Approaching the New Semester
The second half of the school year awaits us!
A brand new chapter in many of our lives is just around the corner, whether you are an Obie or not. Coming from experience, I can honestly say that this semester is going to fly by a lot faster than the fall semester. There are fewer school breaks for us to sit back and enjoy, which ultimately means that this semester will be busier than last semester.
Could the lack of breaks lead to more stress? Possibly, which is why it is important to rest whenever you feel like you are overworking yourself.
As I have said on previous posts on here, Obies in particular tend to overwork themselves more than we would like to admit. It seems as though being an overachiever is a part of our collective DNA. While this is our "badge of honor" in a way, it isn't necessarily the best mentality for our mental health. I have talked about that side of the school grind on multiple occasions, but it is still important for me to reiterate the fact that you have to prioritize your mental health. The school grind is a very real grind that will eat you alive if you do not do so, and I have seen and experienced times when the mind wasn't being taken care of in the right way during the working process. It wasn't a pretty sight to say the least, and while the quality of work may have been high, it would have been even higher if the mind was properly cared for during that time. Be kind to your brain, y'all. Eat and hydrate whenever you need to, and SLEEP. Again, SLEEP. I can't stress that enough, especially when it comes to my fellow Obies. So there is my little speech on that aspect of the semester.
Things just feel... different this time around.
Personally, the idea that this semester will fly by may be different for me and many other folks going through similar experiences as I am, because I graduate with many of my fellow class of 2020 classmates in May. While these past four years at Obieland have flown by, I have a feeling that time is going to significantly slow down this time around. I know that's what occurred when I was a senior in high school, which may be a position that many of the readers of this post may be in right now. When I finished my last semester in high school, I started to notice the smaller things more and more. The days would go by slower, and I did not necessarily mind that. Sure, I grew a little anxious and wanted to explore the wild world of college as a seventeen-year-old teenager trying to learn more about the world, but I also understood that I would never be able to experience that transition again.

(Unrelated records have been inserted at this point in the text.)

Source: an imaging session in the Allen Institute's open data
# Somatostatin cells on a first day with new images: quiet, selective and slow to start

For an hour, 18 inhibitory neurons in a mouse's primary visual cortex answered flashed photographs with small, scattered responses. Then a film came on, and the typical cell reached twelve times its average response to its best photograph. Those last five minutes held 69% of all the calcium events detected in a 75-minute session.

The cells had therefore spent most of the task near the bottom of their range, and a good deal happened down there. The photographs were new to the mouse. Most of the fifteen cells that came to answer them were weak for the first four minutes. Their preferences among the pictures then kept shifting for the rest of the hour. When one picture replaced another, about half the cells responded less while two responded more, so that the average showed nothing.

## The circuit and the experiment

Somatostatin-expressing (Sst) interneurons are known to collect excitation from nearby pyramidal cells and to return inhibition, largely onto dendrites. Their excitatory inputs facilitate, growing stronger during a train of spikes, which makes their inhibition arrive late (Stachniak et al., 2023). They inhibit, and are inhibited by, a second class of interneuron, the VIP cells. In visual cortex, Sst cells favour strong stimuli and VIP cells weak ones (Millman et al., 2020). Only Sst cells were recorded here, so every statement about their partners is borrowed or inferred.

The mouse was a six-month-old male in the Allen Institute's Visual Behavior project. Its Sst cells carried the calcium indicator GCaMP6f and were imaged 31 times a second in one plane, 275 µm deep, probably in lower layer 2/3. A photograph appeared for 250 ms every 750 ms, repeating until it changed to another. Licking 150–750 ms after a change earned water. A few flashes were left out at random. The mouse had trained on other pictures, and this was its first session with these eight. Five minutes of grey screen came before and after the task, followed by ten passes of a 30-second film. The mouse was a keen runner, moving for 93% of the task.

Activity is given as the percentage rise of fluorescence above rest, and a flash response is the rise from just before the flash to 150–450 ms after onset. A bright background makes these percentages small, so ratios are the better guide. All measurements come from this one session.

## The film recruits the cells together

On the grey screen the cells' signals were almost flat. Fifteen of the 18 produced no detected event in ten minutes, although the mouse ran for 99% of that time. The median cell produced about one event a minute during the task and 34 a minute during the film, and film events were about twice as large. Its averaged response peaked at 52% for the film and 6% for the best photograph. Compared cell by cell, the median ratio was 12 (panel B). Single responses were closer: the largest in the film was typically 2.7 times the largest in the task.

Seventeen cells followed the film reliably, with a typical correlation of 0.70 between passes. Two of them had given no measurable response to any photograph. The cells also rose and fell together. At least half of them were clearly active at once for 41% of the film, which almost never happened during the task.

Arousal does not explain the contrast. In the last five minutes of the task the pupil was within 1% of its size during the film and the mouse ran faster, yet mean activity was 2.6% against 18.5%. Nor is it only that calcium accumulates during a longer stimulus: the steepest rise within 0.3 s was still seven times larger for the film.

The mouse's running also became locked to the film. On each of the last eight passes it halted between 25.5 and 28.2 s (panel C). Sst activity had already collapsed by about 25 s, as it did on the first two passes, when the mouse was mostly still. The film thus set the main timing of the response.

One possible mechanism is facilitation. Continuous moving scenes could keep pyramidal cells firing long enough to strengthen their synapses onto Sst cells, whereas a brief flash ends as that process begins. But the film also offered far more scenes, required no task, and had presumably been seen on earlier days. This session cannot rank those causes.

Now, here I am at the age of twenty-one, anxious to see what the next chapter in this journey called life holds for me. I know that I'm looking forward to seeing where I end up after graduation and beyond, but I also know that it is a priority to cherish my loved ones at Oberlin while I can. This institution changed a lot about me, from the way I think about certain things to the way I operate. There are some days (and there will probably be days in the near future) when I will complain about the little things about Obieland that get on my nerves, but those things seem so insignificant when I see the bigger picture.
This year is the perfect opportunity for goals to be achieved.
One of my goals for this semester is to embrace everything, from the classes that feel a few minutes too long to the enjoyable social functions that occur here. I'm even going to try going to events that I usually would not go to so that I can fully appreciate this place in its highest capacity. I hope that in doing this, I am able to receive the "full" Obie experience. I encourage many of my fellow Obies to do the same, because I can honestly tell you that time flies not only in college, but also in life. This life is way too short to have any regrets, so personally, I want to ensure that I don't leave this special place while wishing about the things I could have done while I was there.
With graduation just around the corner, I know that I can't afford to let time waste, because time will fly by just like that. I owe it not only to myself, but my loved ones at Oberlin, to embrace everything, because like myself, they will be entering new life journeys after the end of this semester. Why not use this last semester to cherish them while we are all still together? After all, I have always stated that the best aspect of Oberlin is the people that I have met during my time there. The people I met there is what allowed me to transform into the person that I am today, and I will forever be grateful for them. I'm looking forward to expressing my gratitude toward them while we're still around each other on a daily basis. Cherish your loved ones while you still have access to them, because life is too valuable to let any moment go to waste. Let's make this semester a great one.